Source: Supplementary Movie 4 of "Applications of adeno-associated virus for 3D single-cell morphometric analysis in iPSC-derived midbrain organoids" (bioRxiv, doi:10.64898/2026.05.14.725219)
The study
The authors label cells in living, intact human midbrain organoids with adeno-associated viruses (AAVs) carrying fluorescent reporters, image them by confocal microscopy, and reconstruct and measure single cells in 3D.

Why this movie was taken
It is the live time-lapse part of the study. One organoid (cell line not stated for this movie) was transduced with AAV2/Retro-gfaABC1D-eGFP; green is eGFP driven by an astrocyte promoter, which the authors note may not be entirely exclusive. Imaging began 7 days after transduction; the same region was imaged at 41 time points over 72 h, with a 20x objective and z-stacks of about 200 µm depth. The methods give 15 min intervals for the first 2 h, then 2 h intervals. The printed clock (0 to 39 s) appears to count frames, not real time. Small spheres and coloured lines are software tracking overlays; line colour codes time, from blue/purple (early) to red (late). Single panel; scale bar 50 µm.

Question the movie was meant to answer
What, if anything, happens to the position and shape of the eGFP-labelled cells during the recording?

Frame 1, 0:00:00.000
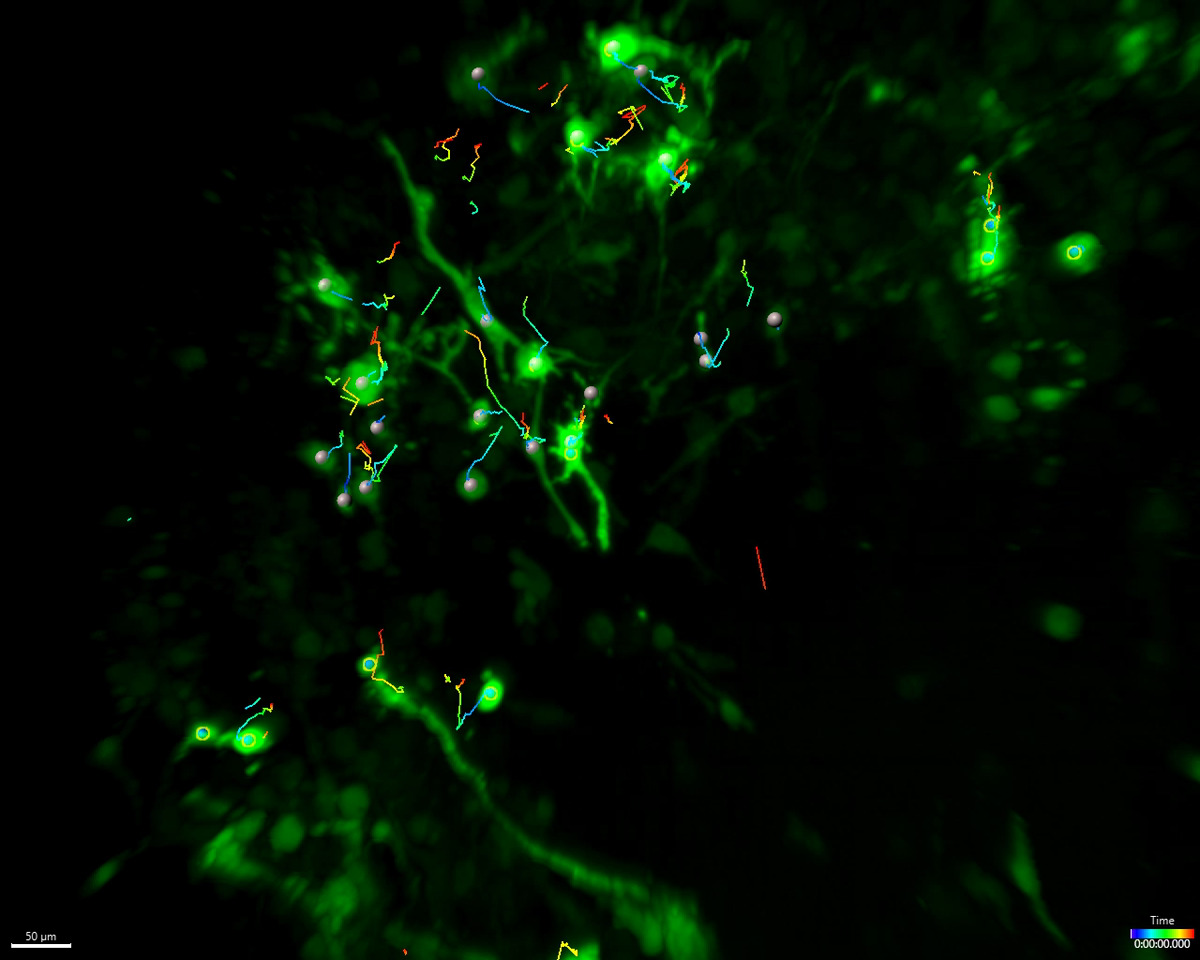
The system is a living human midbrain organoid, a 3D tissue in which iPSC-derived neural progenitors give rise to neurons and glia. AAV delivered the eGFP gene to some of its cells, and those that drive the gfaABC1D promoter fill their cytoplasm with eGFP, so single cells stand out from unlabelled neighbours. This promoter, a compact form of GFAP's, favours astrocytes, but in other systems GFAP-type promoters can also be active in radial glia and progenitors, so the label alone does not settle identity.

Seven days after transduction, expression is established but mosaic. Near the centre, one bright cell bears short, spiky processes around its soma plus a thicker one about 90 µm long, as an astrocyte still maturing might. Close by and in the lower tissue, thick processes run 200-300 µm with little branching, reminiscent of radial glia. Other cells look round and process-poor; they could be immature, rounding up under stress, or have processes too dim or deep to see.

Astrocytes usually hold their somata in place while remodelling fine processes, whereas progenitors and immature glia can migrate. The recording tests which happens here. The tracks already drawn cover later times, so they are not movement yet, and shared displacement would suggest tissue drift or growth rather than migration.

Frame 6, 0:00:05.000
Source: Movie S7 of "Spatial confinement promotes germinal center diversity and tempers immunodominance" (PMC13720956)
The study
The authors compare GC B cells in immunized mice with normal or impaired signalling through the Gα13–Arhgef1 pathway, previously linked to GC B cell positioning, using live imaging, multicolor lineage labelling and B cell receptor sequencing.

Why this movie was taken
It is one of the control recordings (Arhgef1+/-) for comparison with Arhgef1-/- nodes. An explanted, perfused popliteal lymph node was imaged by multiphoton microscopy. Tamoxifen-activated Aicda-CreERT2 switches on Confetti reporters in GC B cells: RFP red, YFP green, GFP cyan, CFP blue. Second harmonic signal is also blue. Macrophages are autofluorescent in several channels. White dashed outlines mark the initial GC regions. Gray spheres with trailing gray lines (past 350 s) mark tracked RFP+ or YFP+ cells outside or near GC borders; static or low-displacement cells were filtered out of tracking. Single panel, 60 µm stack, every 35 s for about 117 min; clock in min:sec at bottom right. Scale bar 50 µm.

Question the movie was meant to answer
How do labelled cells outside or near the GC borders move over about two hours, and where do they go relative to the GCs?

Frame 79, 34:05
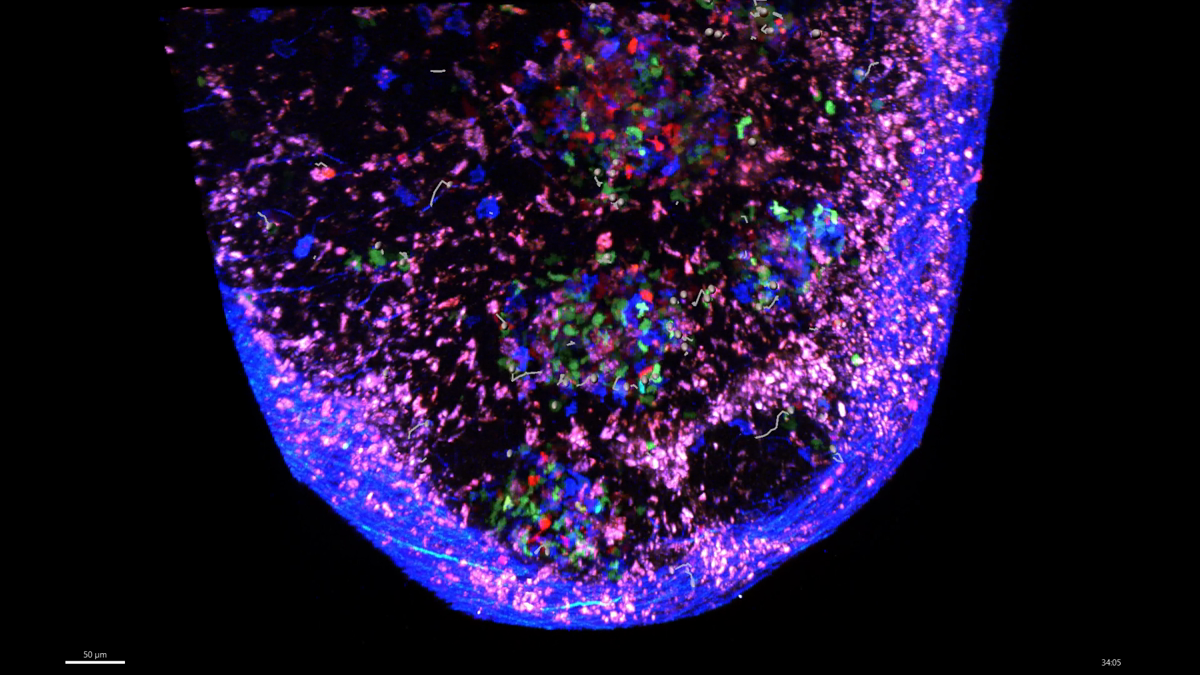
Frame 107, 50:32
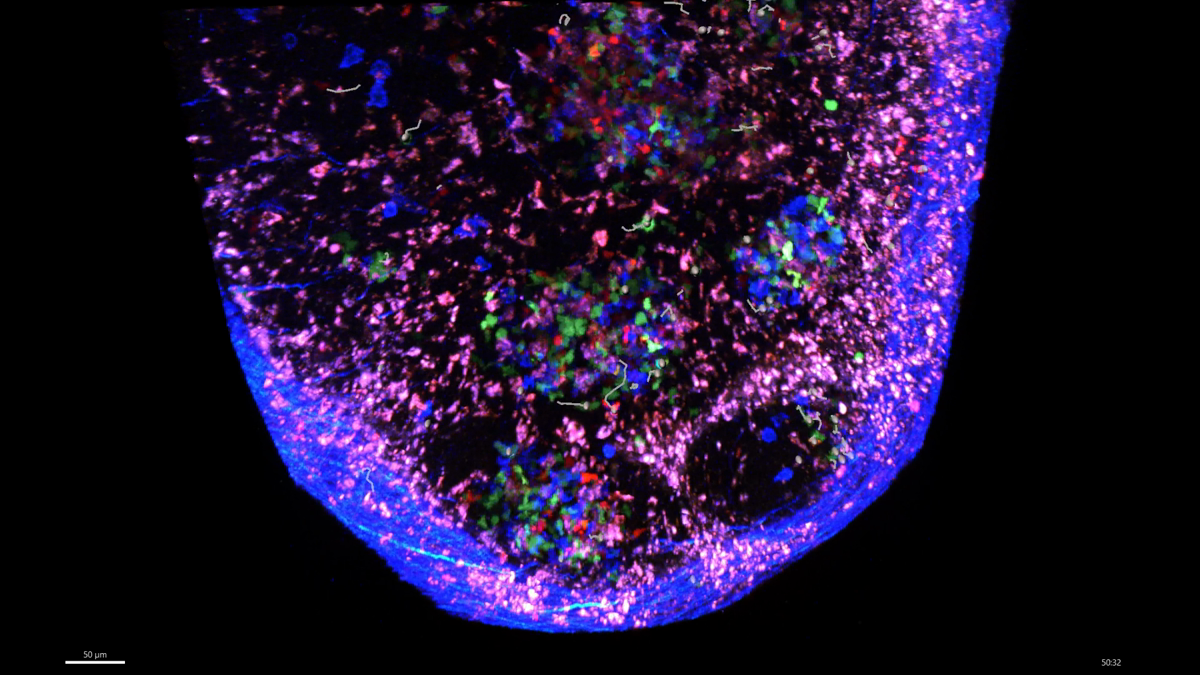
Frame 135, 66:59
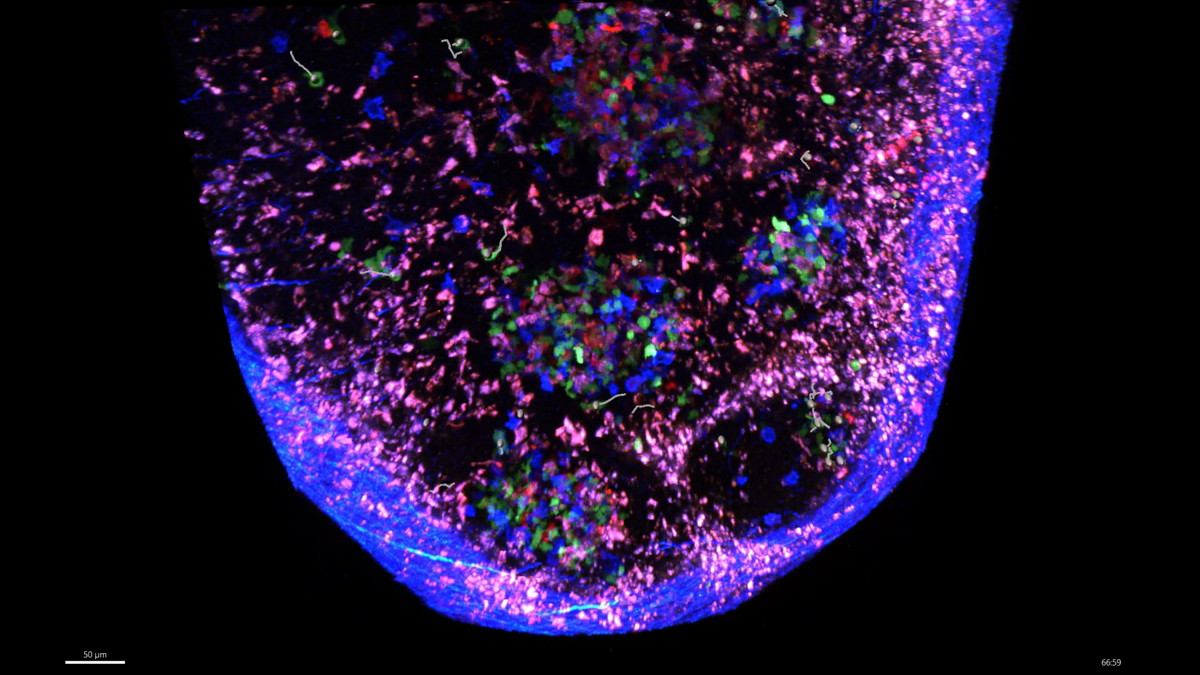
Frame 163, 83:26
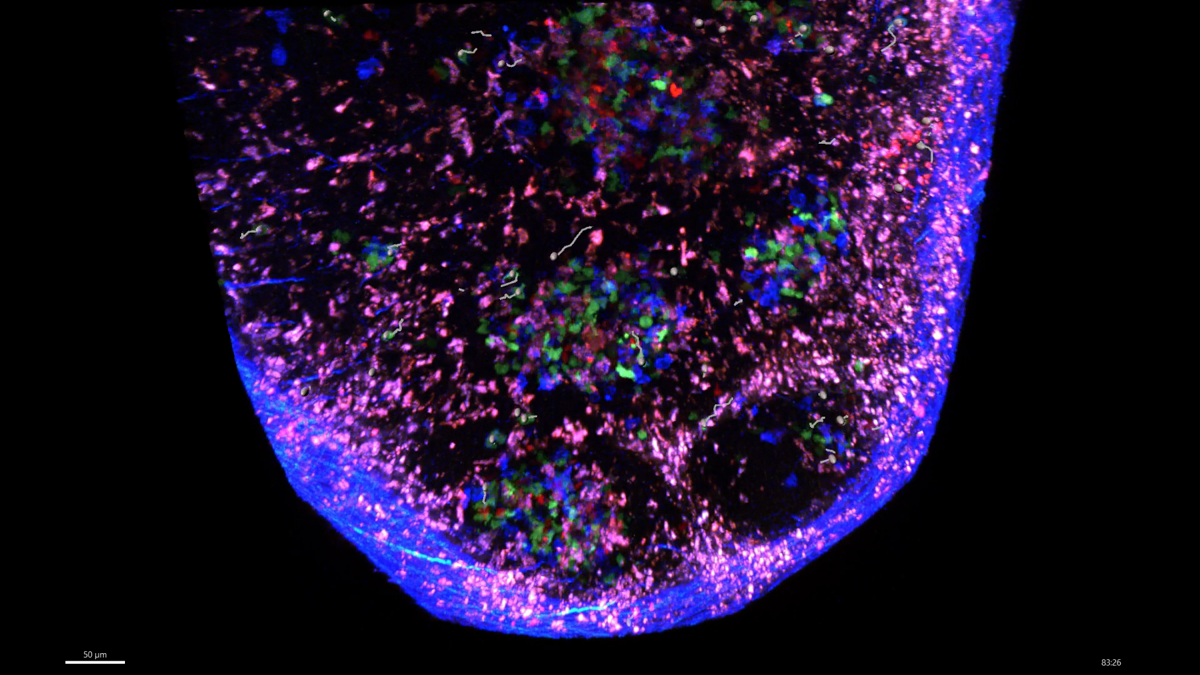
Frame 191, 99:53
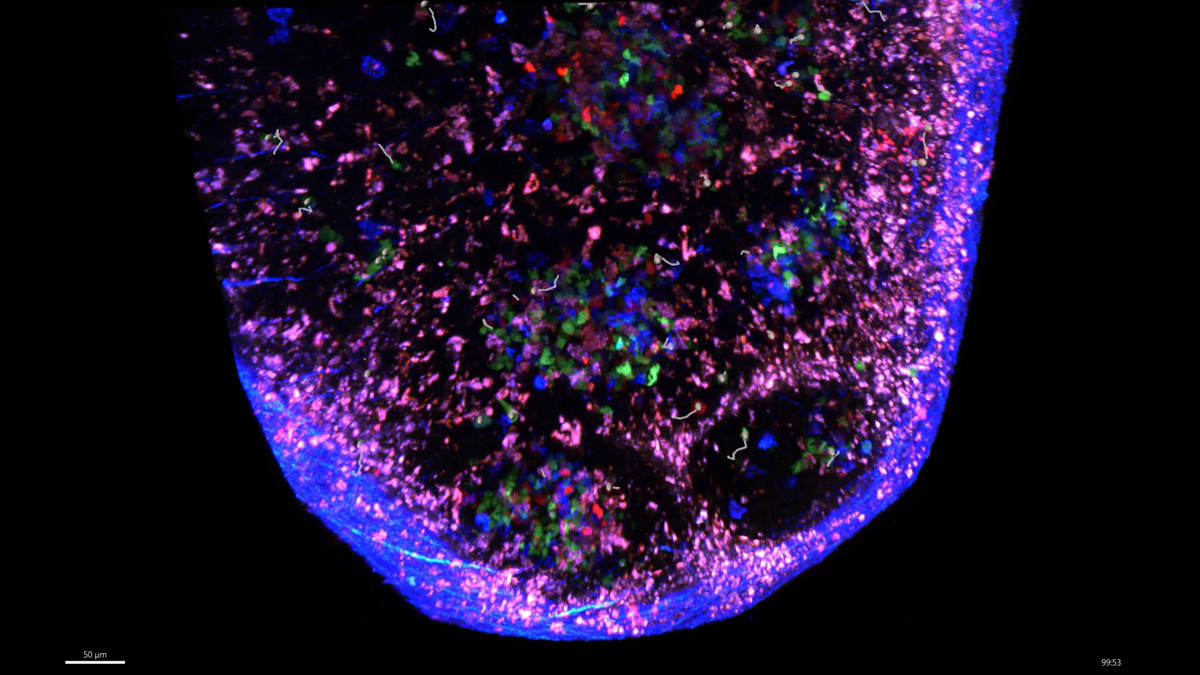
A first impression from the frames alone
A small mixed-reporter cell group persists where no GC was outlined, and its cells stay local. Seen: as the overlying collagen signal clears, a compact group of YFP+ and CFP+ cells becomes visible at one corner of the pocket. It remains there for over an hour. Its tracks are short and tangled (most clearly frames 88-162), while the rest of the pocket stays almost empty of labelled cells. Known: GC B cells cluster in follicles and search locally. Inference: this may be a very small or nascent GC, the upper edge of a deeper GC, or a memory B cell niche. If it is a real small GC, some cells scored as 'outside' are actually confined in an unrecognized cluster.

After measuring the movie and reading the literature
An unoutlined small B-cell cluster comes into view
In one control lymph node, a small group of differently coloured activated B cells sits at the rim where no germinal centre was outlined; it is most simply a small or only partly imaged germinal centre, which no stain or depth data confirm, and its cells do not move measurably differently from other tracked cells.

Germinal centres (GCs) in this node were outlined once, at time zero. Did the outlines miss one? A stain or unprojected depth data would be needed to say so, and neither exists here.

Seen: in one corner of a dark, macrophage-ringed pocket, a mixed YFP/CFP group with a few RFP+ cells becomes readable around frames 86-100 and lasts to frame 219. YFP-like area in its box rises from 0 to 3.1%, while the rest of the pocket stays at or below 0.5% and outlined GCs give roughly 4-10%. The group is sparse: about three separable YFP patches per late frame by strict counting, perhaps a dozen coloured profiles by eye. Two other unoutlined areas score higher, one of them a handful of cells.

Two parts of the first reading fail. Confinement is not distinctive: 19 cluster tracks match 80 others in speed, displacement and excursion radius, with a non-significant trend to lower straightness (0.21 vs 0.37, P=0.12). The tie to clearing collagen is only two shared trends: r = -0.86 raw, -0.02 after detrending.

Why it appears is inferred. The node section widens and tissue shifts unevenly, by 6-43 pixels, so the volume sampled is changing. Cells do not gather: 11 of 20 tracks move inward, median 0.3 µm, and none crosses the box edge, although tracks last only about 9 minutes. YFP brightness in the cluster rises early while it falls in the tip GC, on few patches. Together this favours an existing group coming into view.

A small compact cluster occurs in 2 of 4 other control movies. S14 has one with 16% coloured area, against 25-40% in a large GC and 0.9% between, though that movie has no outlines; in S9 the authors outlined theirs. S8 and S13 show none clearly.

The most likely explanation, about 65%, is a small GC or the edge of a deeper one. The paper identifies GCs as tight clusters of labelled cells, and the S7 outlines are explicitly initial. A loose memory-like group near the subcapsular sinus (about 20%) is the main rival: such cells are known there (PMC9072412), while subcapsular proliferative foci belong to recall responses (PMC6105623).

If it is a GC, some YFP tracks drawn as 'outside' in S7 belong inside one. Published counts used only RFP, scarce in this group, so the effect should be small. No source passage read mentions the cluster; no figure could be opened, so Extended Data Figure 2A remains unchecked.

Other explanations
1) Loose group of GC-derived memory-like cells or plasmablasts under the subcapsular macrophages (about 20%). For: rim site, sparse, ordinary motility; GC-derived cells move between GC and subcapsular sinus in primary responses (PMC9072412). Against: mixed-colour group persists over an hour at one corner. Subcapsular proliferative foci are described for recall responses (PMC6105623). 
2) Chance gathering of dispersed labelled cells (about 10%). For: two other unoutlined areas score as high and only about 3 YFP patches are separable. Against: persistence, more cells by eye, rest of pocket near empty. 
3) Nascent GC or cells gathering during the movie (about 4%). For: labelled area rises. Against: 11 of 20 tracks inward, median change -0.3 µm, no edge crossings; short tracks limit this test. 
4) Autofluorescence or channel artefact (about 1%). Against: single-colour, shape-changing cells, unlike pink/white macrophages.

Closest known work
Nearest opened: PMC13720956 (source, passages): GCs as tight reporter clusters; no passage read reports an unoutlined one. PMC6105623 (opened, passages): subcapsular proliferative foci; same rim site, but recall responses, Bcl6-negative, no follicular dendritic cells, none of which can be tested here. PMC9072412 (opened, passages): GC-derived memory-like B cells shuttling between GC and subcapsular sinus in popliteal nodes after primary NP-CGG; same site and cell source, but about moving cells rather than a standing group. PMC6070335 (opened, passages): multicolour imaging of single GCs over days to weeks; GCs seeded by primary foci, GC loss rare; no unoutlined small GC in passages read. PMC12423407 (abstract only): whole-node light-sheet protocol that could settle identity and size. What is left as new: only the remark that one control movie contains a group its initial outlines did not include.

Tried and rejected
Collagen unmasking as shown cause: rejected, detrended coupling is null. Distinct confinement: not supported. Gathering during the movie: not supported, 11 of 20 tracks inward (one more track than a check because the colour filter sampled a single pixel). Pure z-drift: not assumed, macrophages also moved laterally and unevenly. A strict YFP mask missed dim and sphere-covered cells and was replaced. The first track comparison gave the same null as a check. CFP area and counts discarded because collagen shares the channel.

=-=-=

* What the task asks *
Compute the number of lines in the entries above that hold the word "borders"; the answer must contain nothing else.

* Exercise solution *
2